Thursday, January 11, 2007

Culture Shock 01.11.07: Why 'You' became Person of the Year

Many in both the "establishment media" and the blogs greeted Time magazine's choice last month of "You" as Person of the Year with jeers and sneers.

Was Time, itself a charter member of the Media Establishment, pandering to its readers? Did Time's editors really think "You" deserving over, say, President Bush, Barak Obama or those nuts in Iran and North Korea? Were Time's editors, like some fortysomething father of three, trying, pathetically, to be hip? What gives?

Then, a few days later, what passes for the Iraqi government hanged Saddam Hussein, making him not only an ex-dictator, but an ex-Saddam. And soon afterward, low-resolution footage of the whole affair — stop, drop and snap, taken with a camera phone — debuted on the wildly popular Web site YouTube.com. By now, it's probably the most-watched snuff film since JFK rode past the grassy knoll.

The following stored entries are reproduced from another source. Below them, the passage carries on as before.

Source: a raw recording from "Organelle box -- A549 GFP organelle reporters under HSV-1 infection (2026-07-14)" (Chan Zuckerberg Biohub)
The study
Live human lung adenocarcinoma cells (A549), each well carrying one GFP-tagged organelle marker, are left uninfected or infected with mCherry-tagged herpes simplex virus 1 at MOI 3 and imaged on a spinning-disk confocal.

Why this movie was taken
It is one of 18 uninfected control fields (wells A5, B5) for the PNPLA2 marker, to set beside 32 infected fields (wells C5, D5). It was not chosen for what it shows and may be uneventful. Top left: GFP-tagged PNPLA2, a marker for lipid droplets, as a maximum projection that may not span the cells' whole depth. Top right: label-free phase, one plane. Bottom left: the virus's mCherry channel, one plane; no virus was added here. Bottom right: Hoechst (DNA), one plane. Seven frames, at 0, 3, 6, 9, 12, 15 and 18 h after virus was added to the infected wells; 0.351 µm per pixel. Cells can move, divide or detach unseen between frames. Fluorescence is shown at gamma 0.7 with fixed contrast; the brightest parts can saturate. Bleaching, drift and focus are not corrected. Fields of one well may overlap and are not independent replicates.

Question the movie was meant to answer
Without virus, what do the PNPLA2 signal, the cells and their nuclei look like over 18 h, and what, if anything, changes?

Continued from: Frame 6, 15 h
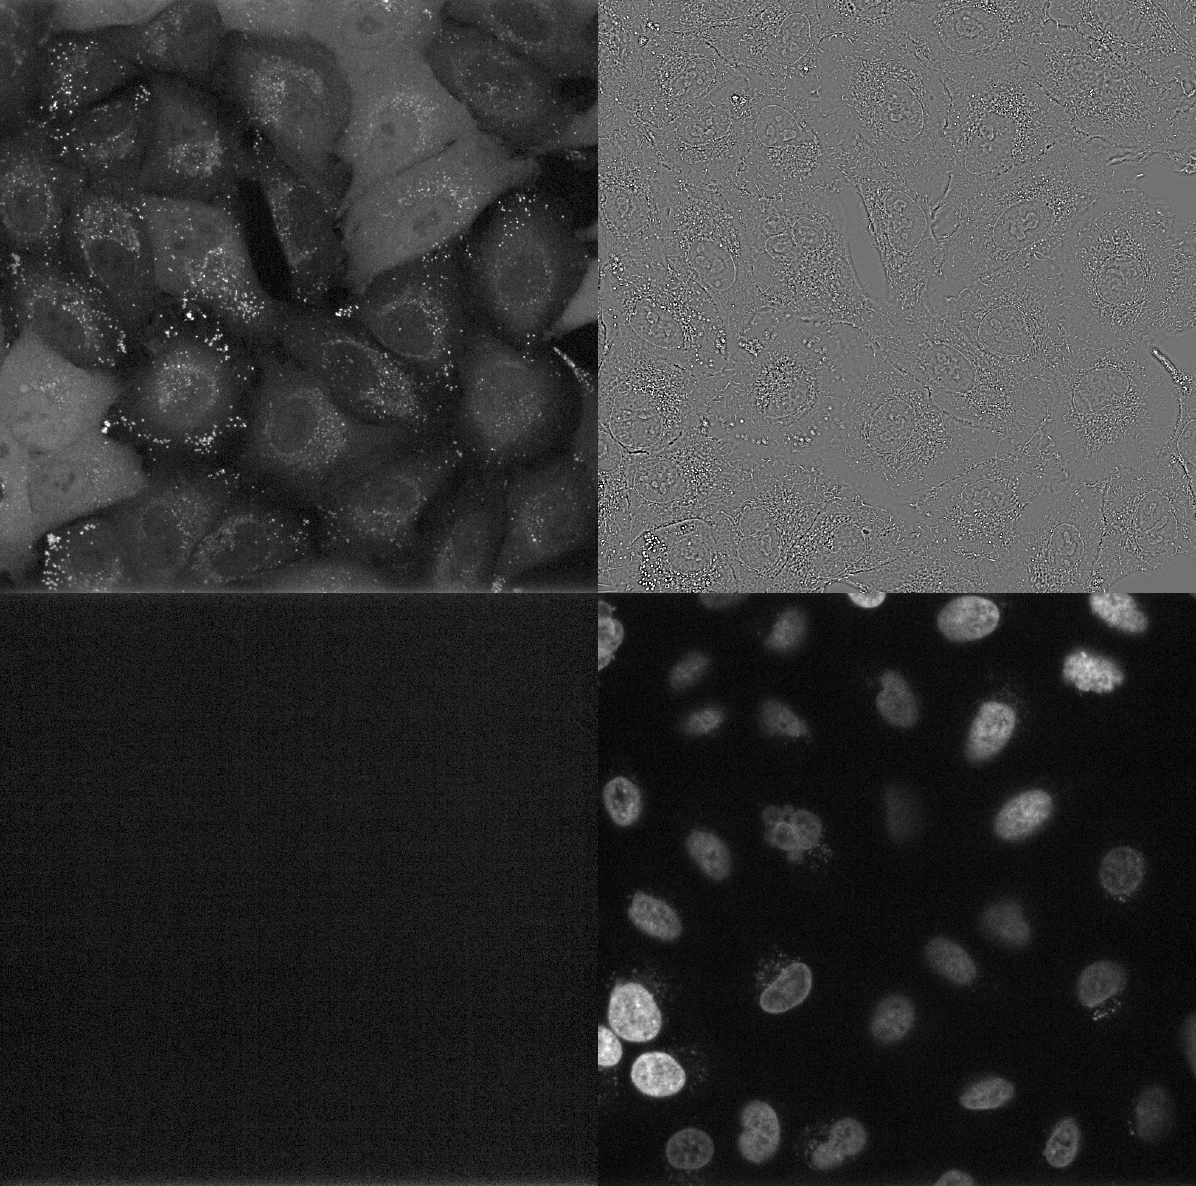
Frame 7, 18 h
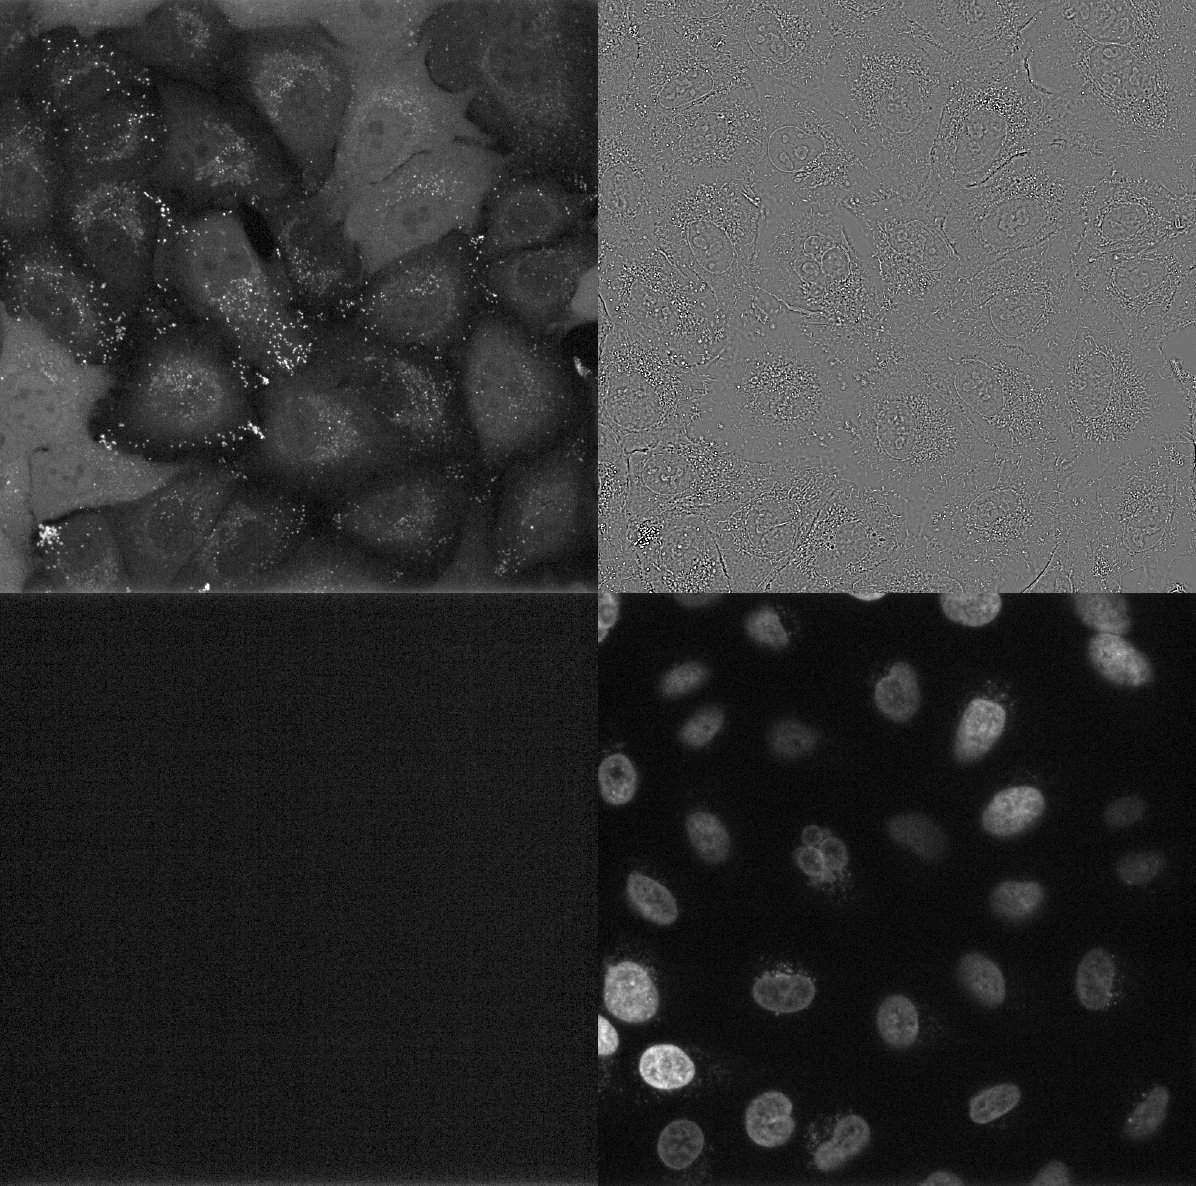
The uninfected layer is still proliferating as it nears confluence. At the right, one large cell has been replaced by two smaller ones with small, dim nuclei, and PNPLA2 puncta lie in both, so it has probably divided and its daughters have already re-spread. The upper-right daughters' lumpy nuclei have become smooth ovals, which supports early G1 chromatin decondensation. They now touch, with no clear cell boundary between them, so cell overlap or regressed cytokinesis is possible.

In the lower-left cell, the PNPLA2 ring has opened: a beaded row and clumps still mark the lower margin, farther from the nucleus, and the phase granules there have thinned. Cell spreading, droplet transport or breakdown could each explain this. Its nucleus has turned and rounded somewhat but keeps a flattened face beside its Hoechst puncta. The wedge cell gathers puncta toward one end, keeps its multilobed nucleus and is closing the slit.

Over 18 h, division, migration and cell-by-cell PNPLA2 rearrangement thus occur without virus. They run alongside a population-wide shift: PNPLA2 signal in puncta has fallen by about 60% since 0 h while total signal in the field has barely changed, so the lipase has probably become less droplet-concentrated as cells spread and multiply.

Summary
A549 cells store fatty acids as triglyceride in lipid droplets, and PNPLA2 starts releasing them. The tagged lipase appears as puncta, probably on droplets, over a diffuse pool that varies between cells. At 0 h the cells form a loose layer with a late mitosis and a probable dead cell. By 6 h they have spread into the gaps, and a wedge-shaped cell with a multilobed nucleus, probably arriving from outside the field, is evident. New small-cell pairs indicate divisions by 9 h, another cell is in mitosis at 12 h, and further pairs appear at 15 and 18 h. Most divisions are inferred because the 3 h gaps hide cytokinesis. Puncta persist in the mitotic cells and in the probable daughters, and elsewhere shift between perinuclear clusters and cell margins. Meanwhile the puncta fade across the population, most steeply in the first 3 h. By 18 h spreading and proliferation have nearly closed the layer.

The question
The movie answers much of it. Without virus, most cells stay viable, migrate, divide and grow from about two-thirds coverage to near confluence. Most nuclei remain smooth ovals, but lobed nuclei occur throughout, and Hoechst puncta lie beside several. PNPLA2 does change: the signal in puncta falls by about 60% from 0 to 18 h, pausing between 9 and 12 h, while total signal in the field stays within about 5%. Diffuse signal per cell area falls less, by about 30%, as cells spread. Three other uninfected fields, from both control wells, lose 55–64% of their punctate signal, so this drift belongs to the baseline and must be allowed for before blaming HSV-1. The steady total argues against bleaching of the whole pool as the only cause. Droplet consumption, lipase release from droplets, cell thinning or focus could contribute. Lung cancer cells, A549 included, draw on droplets for growth and survival in starvation (PMC9604479), so consumption is plausible, but nothing here measures lipid.

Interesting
1. The wedge cell keeps a multilobed nucleus from 6 to 18 h while migrating, so the cell tolerates this shape. It probably entered the field with it; missegregation or failed mitosis could have produced it. I am confident of its persistence, not its origin. Frequent imaging with histone and lamin reporters would test this.

2. One lower-left cell's PNPLA2 puncta go from marginal clumps (6, 9 h) to an arc (12 h), a near-complete ring (15 h) and a sparser beaded margin (18 h). In other cells, nutrient starvation disperses droplets to the periphery along detyrosinated microtubules (PMC4446796). The same may happen here, or the lipase may load and leave droplets. The rearrangement is clear; its mechanism is not. A neutral-lipid dye, rapid imaging and microtubule disruption or PNPLA2 inhibition could separate these.

3. Hoechst puncta sit beside nuclei that flatten, and in that same cell the flattened face persists from 9 to 18 h as the nucleus turns. They could be dye-loaded lysosomes or mitochondrial DNA, with crowded organelles indenting the nucleus. The association is moderately sure, the cause speculative. Lysosome and mitochondrial markers, plus organelle dispersal, would test it.

For once, Time magazine was right. You are the person of 2006.

Saddam's execution was meant to be shrouded in secrecy. But because of the Internet, now everyone can judge for themselves whether it was just or simply revenge for Saddam's decades of oppression. What I think doesn't matter. Thanks to YouTube, you can draw your own conclusion.

This is the breakthrough of the Internet. Until recently, the Internet was much like every other medium that had dominated before it. Like print, radio and television, it was largely one way — people in power talking to you. Now, with the rise of easy-to-use Web sites like Blogger, LiveJournal, MySpace and YouTube, which debuted in 2005, the Internet truly runs in both directions. You can talk back.

You no longer have to know the first thing about computer programming to have your own Web site, filled with your own thoughts, opinions, photographs and videos. Now, there is no gatekeeper, no middleman preventing you from finding an audience. While the big music and movie companies whine about diminishing profits and illegal downloads, amateur bands and filmmakers are posting their own material on MySpace and gaining a following.

The leak of the Saddam video proves that "You" — that is, anyone — can drive a story. But it's not such huge, headline-grabbing stories that, in the end, really matter. No, what matters are the millions of small stories being told by millions of people who now have a way to talk to the entire world.

Compared to biological evolution, cultural evolution occurs in the blink of an eye. Now it will occur even more rapidly. As the average person produces more and more content for the Internet, more and more ideas are subject to its great, electronic feedback loop, which weeds through them like the cyberspace equivalent of natural selection. Charles Darwin meets Bill Gates.

Post a video to YouTube, and viewers can rate it. Write a blog, and you live or die by the number of other sites that link to you. It's the same power Roman emperors wielded in the Coliseum, only dispersed among billions of thumbs and only metaphorically fatal.

Of course, there is still a place for one-way media. We all spend more time consuming content than creating it. But the ratio of consumption to creation is no longer as lopsided as it was.

There is a lot more creativity out there than before. And You are responsible.